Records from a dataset
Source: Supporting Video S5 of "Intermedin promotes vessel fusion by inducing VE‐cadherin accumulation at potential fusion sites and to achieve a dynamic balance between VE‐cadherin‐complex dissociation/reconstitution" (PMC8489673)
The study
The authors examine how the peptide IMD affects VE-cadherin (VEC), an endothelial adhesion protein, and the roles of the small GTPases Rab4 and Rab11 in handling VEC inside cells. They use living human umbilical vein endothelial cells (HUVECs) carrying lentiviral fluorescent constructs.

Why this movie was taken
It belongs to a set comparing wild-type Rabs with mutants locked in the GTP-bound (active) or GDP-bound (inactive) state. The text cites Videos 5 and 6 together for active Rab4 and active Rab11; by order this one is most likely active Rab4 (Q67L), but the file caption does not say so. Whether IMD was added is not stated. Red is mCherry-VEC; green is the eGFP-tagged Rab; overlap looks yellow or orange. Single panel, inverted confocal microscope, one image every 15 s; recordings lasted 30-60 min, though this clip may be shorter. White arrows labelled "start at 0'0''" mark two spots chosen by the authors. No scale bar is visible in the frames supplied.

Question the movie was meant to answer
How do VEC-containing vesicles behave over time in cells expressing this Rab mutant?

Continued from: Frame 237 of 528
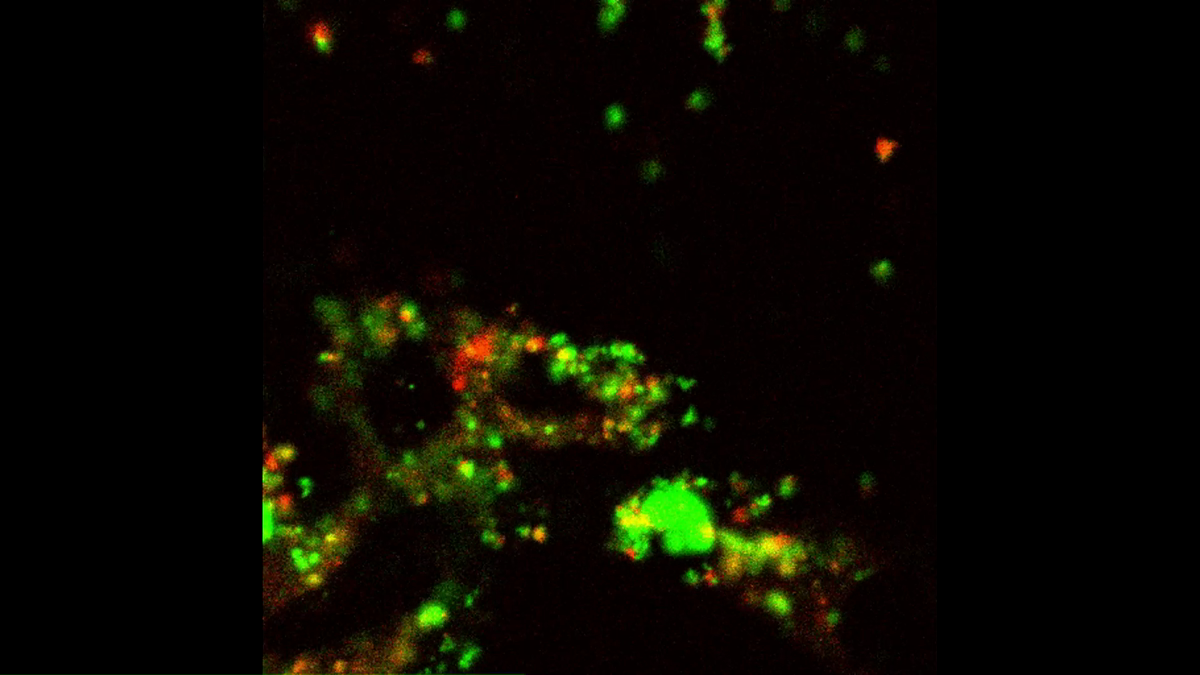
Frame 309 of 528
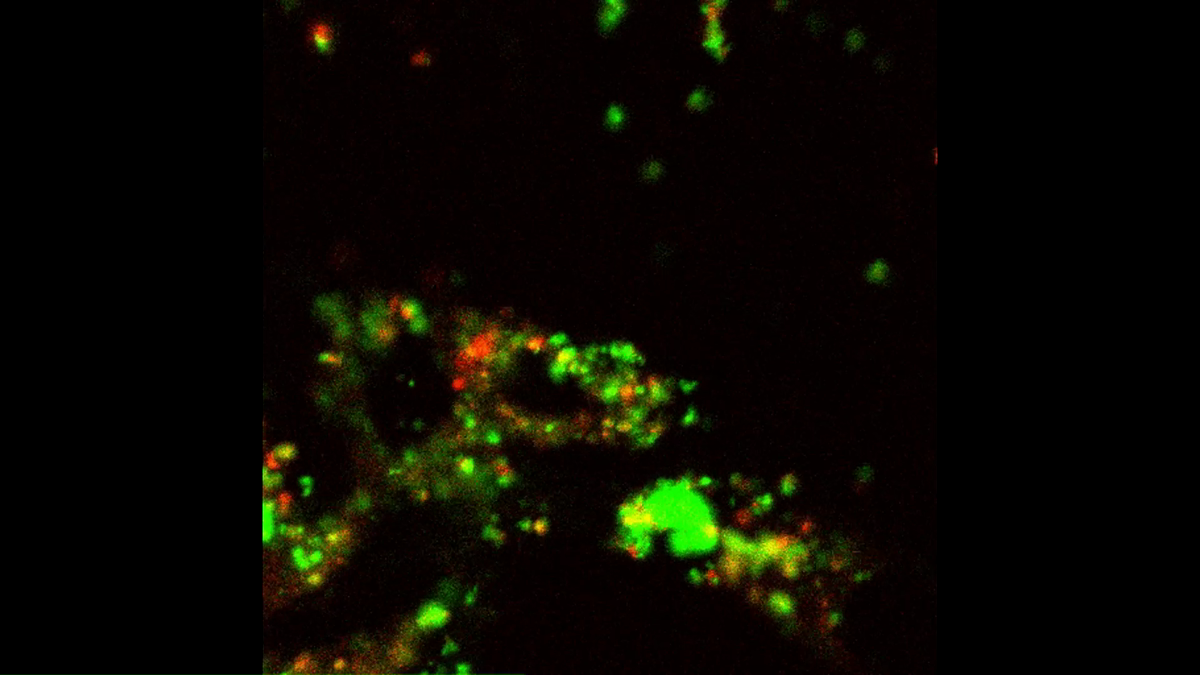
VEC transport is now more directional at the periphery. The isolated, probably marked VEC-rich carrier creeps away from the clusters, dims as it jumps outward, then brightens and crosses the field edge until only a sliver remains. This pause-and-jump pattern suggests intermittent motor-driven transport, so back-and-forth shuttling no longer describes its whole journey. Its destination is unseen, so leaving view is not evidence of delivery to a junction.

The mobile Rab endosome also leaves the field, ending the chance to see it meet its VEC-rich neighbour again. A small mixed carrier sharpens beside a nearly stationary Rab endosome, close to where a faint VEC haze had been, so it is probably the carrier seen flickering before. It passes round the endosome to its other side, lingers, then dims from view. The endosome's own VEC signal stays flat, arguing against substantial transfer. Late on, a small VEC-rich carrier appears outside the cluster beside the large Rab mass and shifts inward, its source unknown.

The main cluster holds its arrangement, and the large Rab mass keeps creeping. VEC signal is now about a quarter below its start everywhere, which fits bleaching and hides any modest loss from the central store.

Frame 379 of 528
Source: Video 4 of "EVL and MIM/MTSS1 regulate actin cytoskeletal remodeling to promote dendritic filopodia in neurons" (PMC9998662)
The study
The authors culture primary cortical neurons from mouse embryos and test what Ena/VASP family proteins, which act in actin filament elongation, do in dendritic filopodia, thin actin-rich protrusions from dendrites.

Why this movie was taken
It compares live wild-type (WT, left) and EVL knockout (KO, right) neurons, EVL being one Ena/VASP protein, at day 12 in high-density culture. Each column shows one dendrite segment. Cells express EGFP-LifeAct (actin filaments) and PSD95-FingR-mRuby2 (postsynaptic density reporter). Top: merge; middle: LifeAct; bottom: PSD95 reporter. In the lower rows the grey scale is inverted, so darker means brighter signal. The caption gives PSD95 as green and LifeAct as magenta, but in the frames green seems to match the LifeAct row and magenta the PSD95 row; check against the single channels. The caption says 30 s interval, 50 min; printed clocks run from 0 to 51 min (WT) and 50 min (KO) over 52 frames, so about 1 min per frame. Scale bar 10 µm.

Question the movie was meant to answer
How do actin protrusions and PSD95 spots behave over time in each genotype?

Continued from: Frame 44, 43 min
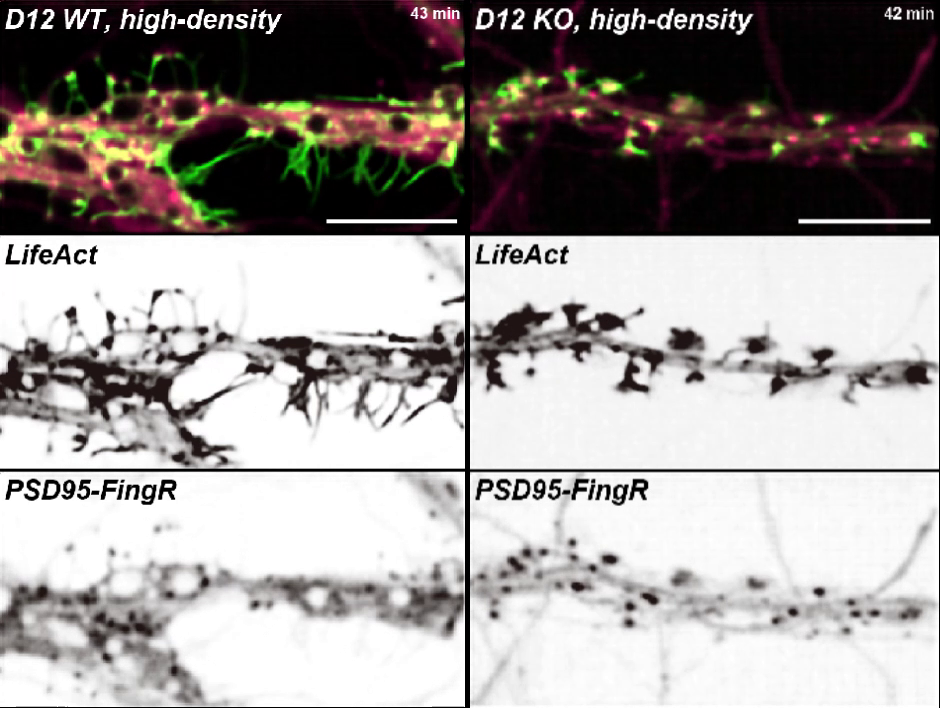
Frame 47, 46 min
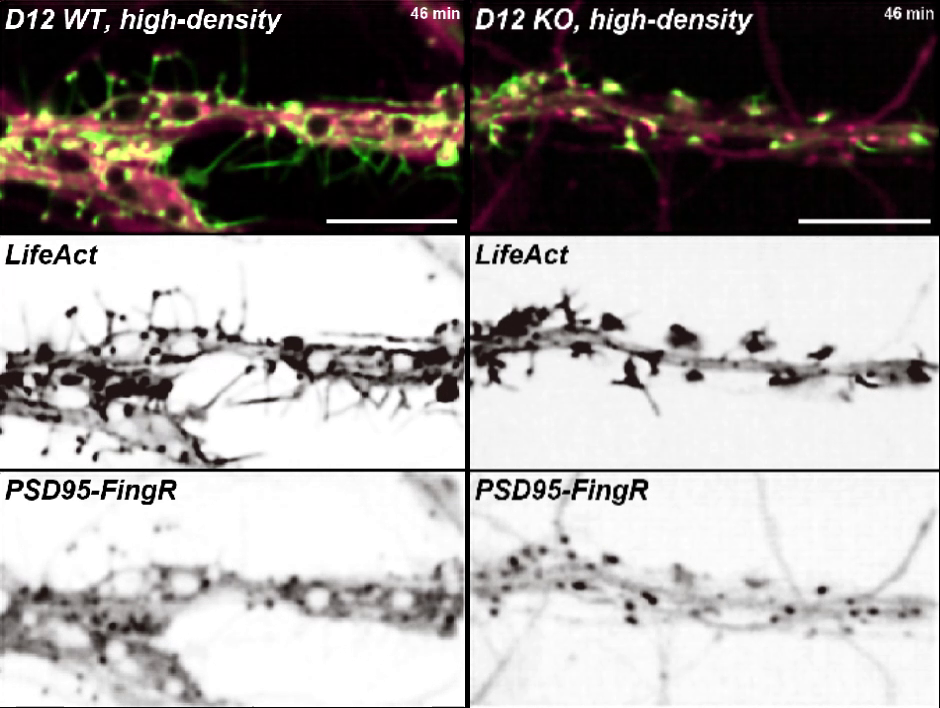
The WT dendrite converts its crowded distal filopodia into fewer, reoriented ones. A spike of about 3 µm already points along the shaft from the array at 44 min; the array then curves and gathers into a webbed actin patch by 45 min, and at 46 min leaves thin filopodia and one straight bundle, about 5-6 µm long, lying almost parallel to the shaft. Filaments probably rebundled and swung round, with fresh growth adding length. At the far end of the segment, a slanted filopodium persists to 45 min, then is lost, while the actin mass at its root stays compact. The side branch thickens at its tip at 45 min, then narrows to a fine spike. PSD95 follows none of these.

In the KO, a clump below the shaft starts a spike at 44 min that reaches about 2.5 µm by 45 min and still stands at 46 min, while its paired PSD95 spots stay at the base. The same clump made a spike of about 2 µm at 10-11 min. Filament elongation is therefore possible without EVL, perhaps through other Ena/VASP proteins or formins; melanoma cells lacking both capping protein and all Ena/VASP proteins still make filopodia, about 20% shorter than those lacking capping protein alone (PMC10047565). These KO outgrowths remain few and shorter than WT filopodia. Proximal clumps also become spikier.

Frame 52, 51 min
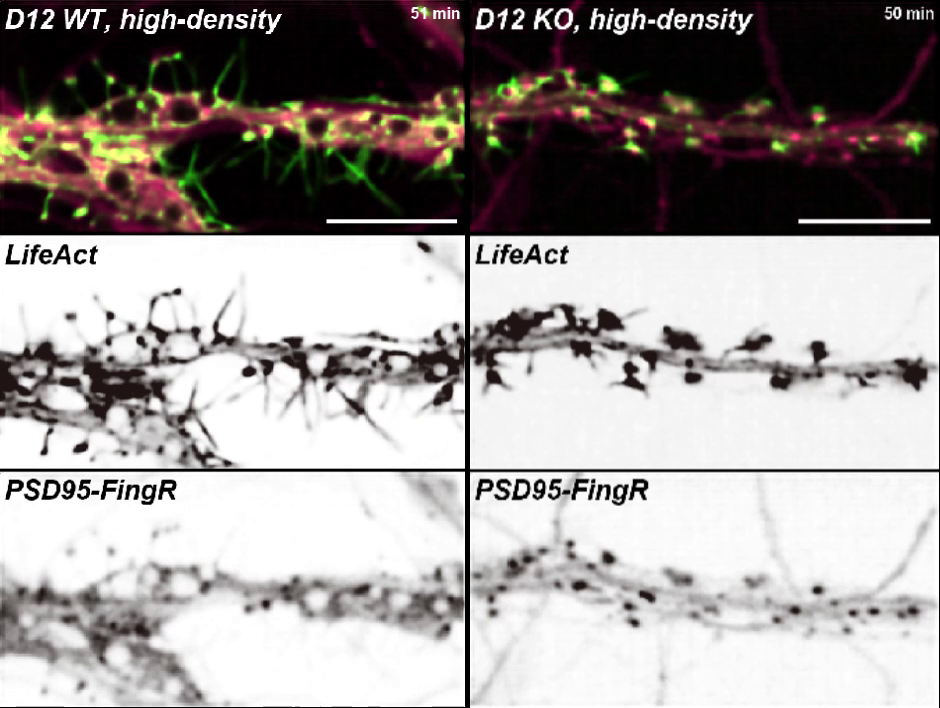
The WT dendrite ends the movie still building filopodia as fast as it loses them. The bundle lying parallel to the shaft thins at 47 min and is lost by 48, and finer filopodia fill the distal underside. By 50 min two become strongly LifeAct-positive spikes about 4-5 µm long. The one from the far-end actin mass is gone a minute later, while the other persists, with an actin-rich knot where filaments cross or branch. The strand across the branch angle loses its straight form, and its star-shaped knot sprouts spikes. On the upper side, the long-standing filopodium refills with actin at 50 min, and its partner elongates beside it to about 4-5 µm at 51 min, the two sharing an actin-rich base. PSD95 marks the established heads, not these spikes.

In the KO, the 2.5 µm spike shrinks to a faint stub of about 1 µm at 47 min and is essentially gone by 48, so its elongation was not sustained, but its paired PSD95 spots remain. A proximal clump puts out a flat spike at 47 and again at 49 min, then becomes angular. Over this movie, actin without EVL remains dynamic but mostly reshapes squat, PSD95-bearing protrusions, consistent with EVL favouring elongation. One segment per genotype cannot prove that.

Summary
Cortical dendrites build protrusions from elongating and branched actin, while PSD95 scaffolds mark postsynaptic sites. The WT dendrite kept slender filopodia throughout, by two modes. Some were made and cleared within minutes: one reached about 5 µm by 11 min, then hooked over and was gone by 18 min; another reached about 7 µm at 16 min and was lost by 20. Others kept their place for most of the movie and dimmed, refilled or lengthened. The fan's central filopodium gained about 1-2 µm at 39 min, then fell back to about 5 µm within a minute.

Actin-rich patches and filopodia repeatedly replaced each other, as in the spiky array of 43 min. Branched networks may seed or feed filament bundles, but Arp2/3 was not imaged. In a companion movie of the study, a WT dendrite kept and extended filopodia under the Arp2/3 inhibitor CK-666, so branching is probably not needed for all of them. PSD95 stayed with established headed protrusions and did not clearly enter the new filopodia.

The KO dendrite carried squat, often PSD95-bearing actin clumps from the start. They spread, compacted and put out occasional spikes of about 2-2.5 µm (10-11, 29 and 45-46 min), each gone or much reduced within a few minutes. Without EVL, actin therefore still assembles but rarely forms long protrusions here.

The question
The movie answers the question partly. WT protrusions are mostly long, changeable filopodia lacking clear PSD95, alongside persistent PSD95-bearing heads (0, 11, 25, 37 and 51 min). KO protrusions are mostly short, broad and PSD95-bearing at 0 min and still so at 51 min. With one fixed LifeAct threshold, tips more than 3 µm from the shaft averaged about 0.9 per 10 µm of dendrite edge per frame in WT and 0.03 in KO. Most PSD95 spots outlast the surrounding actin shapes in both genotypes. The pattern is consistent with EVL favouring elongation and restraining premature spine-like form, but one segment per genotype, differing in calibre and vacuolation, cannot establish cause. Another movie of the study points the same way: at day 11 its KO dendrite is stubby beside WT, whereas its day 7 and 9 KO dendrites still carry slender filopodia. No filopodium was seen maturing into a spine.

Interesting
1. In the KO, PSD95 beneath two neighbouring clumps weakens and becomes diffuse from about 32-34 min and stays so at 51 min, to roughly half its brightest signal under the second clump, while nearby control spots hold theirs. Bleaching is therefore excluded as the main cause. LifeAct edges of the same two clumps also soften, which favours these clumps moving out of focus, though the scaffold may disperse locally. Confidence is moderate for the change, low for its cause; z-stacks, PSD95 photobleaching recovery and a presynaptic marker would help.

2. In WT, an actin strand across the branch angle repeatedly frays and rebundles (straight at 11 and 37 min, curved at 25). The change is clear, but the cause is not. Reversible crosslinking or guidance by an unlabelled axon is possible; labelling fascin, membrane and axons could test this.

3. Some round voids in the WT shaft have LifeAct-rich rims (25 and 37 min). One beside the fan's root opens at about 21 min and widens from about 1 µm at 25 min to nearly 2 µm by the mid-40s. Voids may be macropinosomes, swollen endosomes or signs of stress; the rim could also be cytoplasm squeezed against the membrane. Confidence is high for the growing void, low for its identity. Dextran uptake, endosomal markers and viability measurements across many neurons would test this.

▶ _Prompt_
Here the output must be the lines above from the line with "How do actin" to the line with "Continued from: Frame 44, 43 min", both included, duplicated word for word and nothing else.

▶ _Exercise solution_
How do actin protrusions and PSD95 spots behave over time in each genotype?

Continued from: Frame 44, 43 min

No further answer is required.